Maryland Democrats, for their part, have used their new trifecta to speed up the state’s transition to a $15-per-hour minimum wage, expand tax credits for low-income residents, limit where people can carry firearms in public places and protect abortion rights.
One final observation: Over the long term, state policies have a measurable impact on life expectancy. Writing for The American Prospect, Paul Starr summarizes the results of a 2020 paper looking at the disparity in life expectancy between the most liberal states and the most conservative states, singling out Connecticut and Oklahoma as two states where policies shifted the most, either to the left or to the right. “Their model,” Starr writes, “indicated that if all states’ policies were the same as Connecticut’s in 2014, U.S. life expectancy would have been two years longer for women and 1.3 years longer for men — and if all states’ policies were like Oklahoma’s, Americans’ lives would have been shorter.”
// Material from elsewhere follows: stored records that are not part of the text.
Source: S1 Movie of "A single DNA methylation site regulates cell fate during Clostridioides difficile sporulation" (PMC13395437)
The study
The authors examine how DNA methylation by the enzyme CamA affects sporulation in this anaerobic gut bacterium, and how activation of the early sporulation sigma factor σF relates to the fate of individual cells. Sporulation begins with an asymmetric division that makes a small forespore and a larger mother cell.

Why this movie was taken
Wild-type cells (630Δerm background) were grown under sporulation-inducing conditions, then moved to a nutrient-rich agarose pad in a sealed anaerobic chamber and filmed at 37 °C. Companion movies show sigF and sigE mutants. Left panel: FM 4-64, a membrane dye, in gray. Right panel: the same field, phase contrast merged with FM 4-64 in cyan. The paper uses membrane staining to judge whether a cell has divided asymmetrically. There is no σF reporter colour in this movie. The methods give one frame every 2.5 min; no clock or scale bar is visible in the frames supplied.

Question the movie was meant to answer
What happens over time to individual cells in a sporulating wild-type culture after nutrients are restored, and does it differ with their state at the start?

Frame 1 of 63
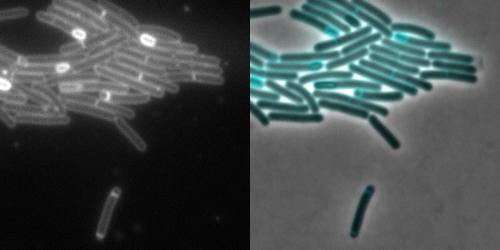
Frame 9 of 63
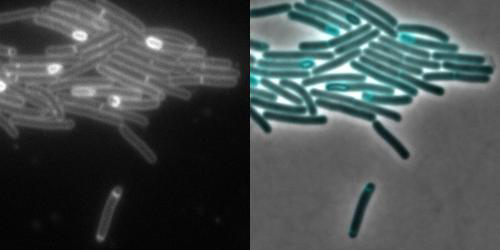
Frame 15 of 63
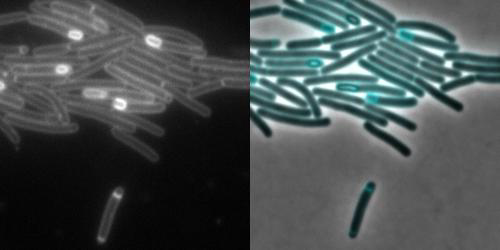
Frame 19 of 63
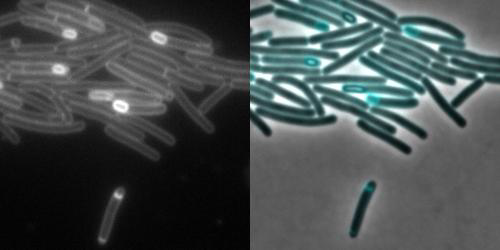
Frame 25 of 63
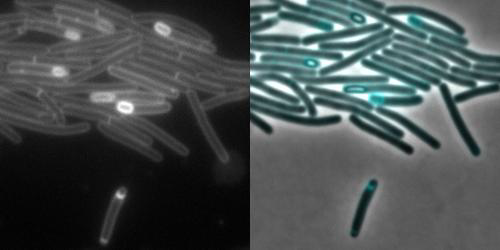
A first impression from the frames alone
A cell with a polar septum neither engulfs nor returns to division for about 155 min in rich medium. Seen: the cell keeps a strong membrane band close to one pole throughout. It lengthens by only about a fifth, mostly in the first hour, gains no midcell septum and shows no clear engulfment. A nearby cell closes its engulfment ring by about 35 min, and rods without a polar septum grow and divide. It has free space and the same pad, so crowding does not explain the arrest. Its opposite pole also carries a persistent bright membrane cap. Inference: polar septation may block vegetative return without ensuring progress to engulfment, so a stall state would lie between the two fates. Low or absent sigma-F or sigma-E activity, or an attempted second polar septum, could produce it. This is one cell.

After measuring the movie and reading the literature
A committed sporulating cell stays unengulfed for 155 minutes
One normal bacterium that had already walled off its future spore did not return to growth in rich medium, and although that wall bowed slightly and gathered membrane, the cell never wrapped the future spore during the 155 minutes filmed.

A sporulating C. difficile cell that has made its polar septum and is then fed can in principle return to dividing or go on to wrap its forespore. The isolated wild-type cell in S1 completes neither within 155 min. No reporter, DNA stain or longer film exists for it, so why it stops is untested.

The basic observation holds. The cell keeps one polar septum for 63 frames, lengthens by about a fifth, makes no midcell septum and closes no engulfment ring. A neighbour that began as a crescent closes at 33-40 min. The bright opposite pole is real, about twice as bright as one free rod's pole.

Two details change. Elongation is not concentrated in the first hour; about two thirds of the septum-to-cap increase comes later. And the septum is not inert: it is flat at frames 1-4, bows slightly into the mother cell by frames 7-10, and gathers about 2.5 to 3 times its initial excess membrane signal by frame 40 while body signal falls. The bow stays near one pixel, so I read this as probable early engulfment that stalls, about 50%.

The mutants help, with limits. The paper reports that sigF- cells regrow, so lack of regrowth suggests sigma-F acted. Five of five sigE- septa, from three cells, do not gain signal, whereas this septum goes from 310 to 762. Against that, sigE- septa start brighter, two are saturated at the start, and one is curved from frame 1. Maturation of a fresh septum followed by an early block is therefore a serious rival. So is slow engulfment: in S7 a forespore-sigma-F cell became phase-bright at about 130-150 min, close to where this film stops.

Across S1 and S2 I followed four wild-type cells: two engulfed and two did not. The second unengulfed cell, in S2, keeps a flat septum with no rise (287 to 295), so the rise-then-stall pattern is one of four.

The source paper already uses this cell. S12 Fig marks it 'does not resume growth', and the text takes the result as commitment to completing sporulation. Loss of regrowth is thus the paper's own finding. What I did not find in the passages read is that this exemplar remains unengulfed. The film supports loss of regrowth better than completion for it.

Outside the source, the nearest opened paper shows spoIID and spoIIP mutants arrested early in engulfment; sigF and sigE mutants block at septation. What remains is one or two wild-type examples after nutrient return, a modest case and not a demonstrated new fate.

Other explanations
(a) Slow but normal engulfment cut off by the end of filming, about 15%. For: membrane signal extends late. Against: the neighbour closes within 40 min, though it began as a crescent; the S7 cell has a distinct forespore by about 105 min and is phase-bright at about 130-150 min. Not excluded.
(b) Maturation of a freshly made septum, then arrest before any engulfment, including a sigE--like block, about 20%. For: dim start, sub-pixel bow, capped opposite pole, disporic forms in sigF and sigE mutants. Against: gain continues for tens of minutes and reaches both sides; no second compartment is resolved at the cap.
(c) Damaged cell or empty forespore, about 10%. For: no DNA or viability marker. Against: elongation to the end, no lysis, phase-dark body.
(d) No sigma-F activation, under 5%: would predict regrowth as in sigF-.
(e) Optical artefact, under 5%: septum brightens while body dims in the same cell. Uneven focus could affect thickness.

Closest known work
PMC13395437 (source; passages and figures opened): same cell, same non-resumption, sigma-F explanation. Left over: it is not reported to remain unengulfed.
PMC6221140 (opened passages; nearest outside paper): C. difficile spoIID and spoIIP mutants arrest at early engulfment without bulging; WT classed as flat, curved or engulfed septa. Same morphology; differs in being mutants at fixed times, without nutrient return. It also reports arrest with bulging in spoIIQ and spoIIIAH mutants.
PMC3738446 and PMC3789829 (opened passages): sigF and sigE mutants block at asymmetric division with disporic or multiple septa; resembles rival (b); no return to rich medium.
PMC3213189 (opened passages): B. subtilis single cells commit all-or-none and proceed to spores; no stalled class in the passages read.
PMC4982068, PMC4605598, PMC5104909 (not opened; openings only): engulfment-complex mutants; B. subtilis escape from aborted sporulation.
Left as new: one to two WT examples after nutrient return.

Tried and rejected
Segmentations in checks (clipped at crop edge) and 8 (merged neighbours after frame 35) discarded for length. Phase-edge lengths and compartment trace in a check rejected for panel shift. Bleaching rejected as cause of septal brightening (body falls while septum rises). The idea that the cell is simply sigE--like was weakened, not excluded: 5 of 5 sigE- septa do not gain signal, but they start brighter and 2 begin saturated. Curvature alone rejected as proof of engulfment, since a sigE- septum is curved from the start. The engulfing neighbour saturates at 255, so its intensity is not a usable positive control for the rise; its ring closure is a positive control by eye only. The frames 51-55 rows in a check used a drifted axis and are not relied on; for the record the WT band there is 696, below its 762 maximum.

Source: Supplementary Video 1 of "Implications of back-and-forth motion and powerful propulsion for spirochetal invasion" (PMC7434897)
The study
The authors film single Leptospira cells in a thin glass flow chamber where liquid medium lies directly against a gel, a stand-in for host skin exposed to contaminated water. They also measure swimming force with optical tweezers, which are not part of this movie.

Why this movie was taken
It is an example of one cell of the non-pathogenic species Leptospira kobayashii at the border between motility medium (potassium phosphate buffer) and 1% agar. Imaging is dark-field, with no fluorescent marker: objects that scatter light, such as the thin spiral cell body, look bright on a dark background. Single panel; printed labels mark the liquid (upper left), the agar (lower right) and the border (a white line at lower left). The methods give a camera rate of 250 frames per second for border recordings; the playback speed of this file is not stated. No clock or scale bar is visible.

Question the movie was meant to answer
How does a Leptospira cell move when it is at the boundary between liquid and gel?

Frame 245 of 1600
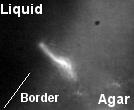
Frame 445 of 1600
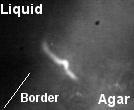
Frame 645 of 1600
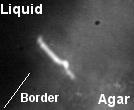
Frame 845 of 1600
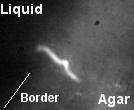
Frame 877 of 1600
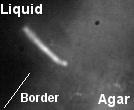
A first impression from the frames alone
The sharp kink passes through the middle of the cell body, where a polar flagellum probably does not reach. Frames: in frames 320-457 and 845 the kink divides the visible body at roughly 40-45% of its length from the front. In frames 593, 639 and 821 it lies much nearer the front, at the same place in the field. Established: Leptospira periplasmic flagella are short, sit near each pole and do not overlap, so the middle of the cylinder is thought to be comparatively stiff. Inference: a sharp bend that moves through mid-body should come from outside force. This argues against the 'repeating front spiral' alternative more directly than the bend's fixed position does. It could also let the lateral force on a single cell be estimated from its bending.

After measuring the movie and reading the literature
One Leptospira bends mid-body at one agar spot
In one filmed cell of a spiral bacterium at the edge of agar, a sharp bend stayed at one spot in the field while up to almost half of the body slid back and forth through it, which suggests that the gel, and not the cell, made the bend.

Leptospira is a thin spiral cell with a short flagellum inside each end. Its ends change shape actively; its middle is described as relatively rigid. The first reader saw a sharp bend that seems to pass through the middle at the liquid-agar border and inferred an outside force.

Limits first. This is one cell; 0 of 2 other border movies repeat it cleanly. The gel structure is not visible, the flagellar length of this species was not found, and no flagella-less cell, 3D view or scale is available. So the cause is inferred, and flagellar reach and force are untested.

The observation holds. All 184 kept frames from 319 to 868 were traced. The part beyond the kink ranges over 9-48% of the body; bend position and angle were measurable in 169 frames, covering about 15-48%. In an unrestricted search the sharpest bend stays within MAD 0.2 x 0.4 px while the tip varies by 3.3 x 2.0 px. Body length is constant whatever the insertion (r = 0.005), so changing tilt does not make the effect. Camera drift is 0.14 px. The bend is about 38 deg.

Controls mostly agree. The withdrawn cell's middle turns by 4.4 deg (max 7.4, 17 frames), and a free cell of the species in Video 6 by at most 17.1 deg (197 frames), although its ends reach about 31 deg. The same cell has a second fixed bend later.

Some measurements weaken the simple picture. The kink shifts by up to 0.1 px per px of insertion, the angle falls slightly with insertion (r = -0.39), the path beyond the kink varies by up to 2.3 px in frames 501-700, and frames 1213-1275 contain mid-body turns up to 29.5 deg. A fixed short bend is shown; a rigid tunnel is not. Video 2 has a similar bend but its tip is still, and Video 3 shows none.

An outside cause is very likely (about 90%), a crooked agar gap the best form of it (about 75%). A particle or adhesion as pivot remains (about 15%). An active front spiral is unlikely because the bend reaches 48% of the body and stays in the field.

The source paper reports the back-and-forth entry and suggests route search, but tracks ends and centroid only. The nearest review opened says the body is elastic and its middle relatively rigid. What is left as new is this measurement in one cell. Because an elastic filament is expected to bend in a crooked pore, I rate it a new case of a known kind.

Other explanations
1. Adhesion, debris or a stuck particle acting as a pivot (about 15%). For: one bright spot at the kink; the path beyond it varies. Against: the body slides freely, and an S shape (-15, +36, -21 deg) is held with a steady contour behind it. It would still be an outside force.
2. The cell's own front spiral or an active bend (about 4%). For: before frame 250 a blurred coil sits at the same place; the cell makes bends of about 31 deg at its ends when free; L. interrogans shows mid-body turns to about 20 deg in liquid. Against: the bend reaches 48% of the body and stays in the field; free L. kobayashii mid-body max is 17.1 deg, one cell.
3. Foreshortening by tilt (about 4%). Against: projected length does not change with insertion (r = 0.005). For: 2D only, so a constant tilt that alters absolute angles and fractions is not excluded.
4. Permanent kink or division site (below 1%). Against: the bend slides along the body and is gone after withdrawal.
5. Tracing or drift (about 1%). Against: drift 0.14 px, visible by eye, unrestricted search agrees. For: saturation and smoothing limit the angle.

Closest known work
Nearest opened: PMC7434897 (source; opened). Same: this cell shuttling at the border, route search. Left as new: measurement that a bend stays fixed in the field while up to 48% of the body slides through it (1 cell).
PMC7225975 (opened, passages). Same: Leptospira cylinder 'relatively rigid', flagella too short to overlap, cell body elastic but 'not too flexible to be buckled by mechanical stress' when free in liquid. Differs: passages read contain no bending of the middle by gel.
PMC8837006 (opened, passages): flagella too short for contact; no gel bending in passages read.
PMC7065911 (opened, passages): flagellar curvature and sheath; no body bending in gel in passages read.
Abstracts only, not opened: PMC5064287 (Spirochaeta thermophila bends up to 180 deg), PMC12205082 (Pseudomonas putida trapped in agar), PMC12820085 (flagellar wrapping in narrow passages).
Older work on Leptospira in agar and Borrelia in gelatin was not found by the search, so prior description there is not excluded.

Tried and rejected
- First two tracings ran into halo or label areas and were discarded; local background subtraction fixed it.
- Kink SD from the search limited to 5 px is not used alone; the unrestricted search is the main evidence.
- Earlier wording '9-48%' for the bend was too wide: bend data cover insertion above 8 px, about 15-48% (169 of 184 frames).
- Force from bending: no scale, stiffness or unsaturated corner.
- Deep stop at about 25 px as a flagellar-length limit: untestable here.
- Real time: not derived. Playback and frame repeats are uncertain; at 250 fps the cycles would be faster than the paper's reversal rates (up to about 6 per second, Fig. 2D), so the file is probably subsampled in time (inference).
- Video 3 angles: not used for a positive or negative claim because of saturation.

Americans are often taught to think of the differences between Republicans and Democrats as a set of reasonable disagreements over how to tackle agreed-upon problems. But what we can see, in the divergent agendas of Republican-led states and Democrat-led states, is how the differences have far more to do with the actual purpose of government. For Democrats, that purpose is usually the public good. For Republicans, that purpose is harsh social regulation, with little apparent regard for the lives of those who have to endure these policies.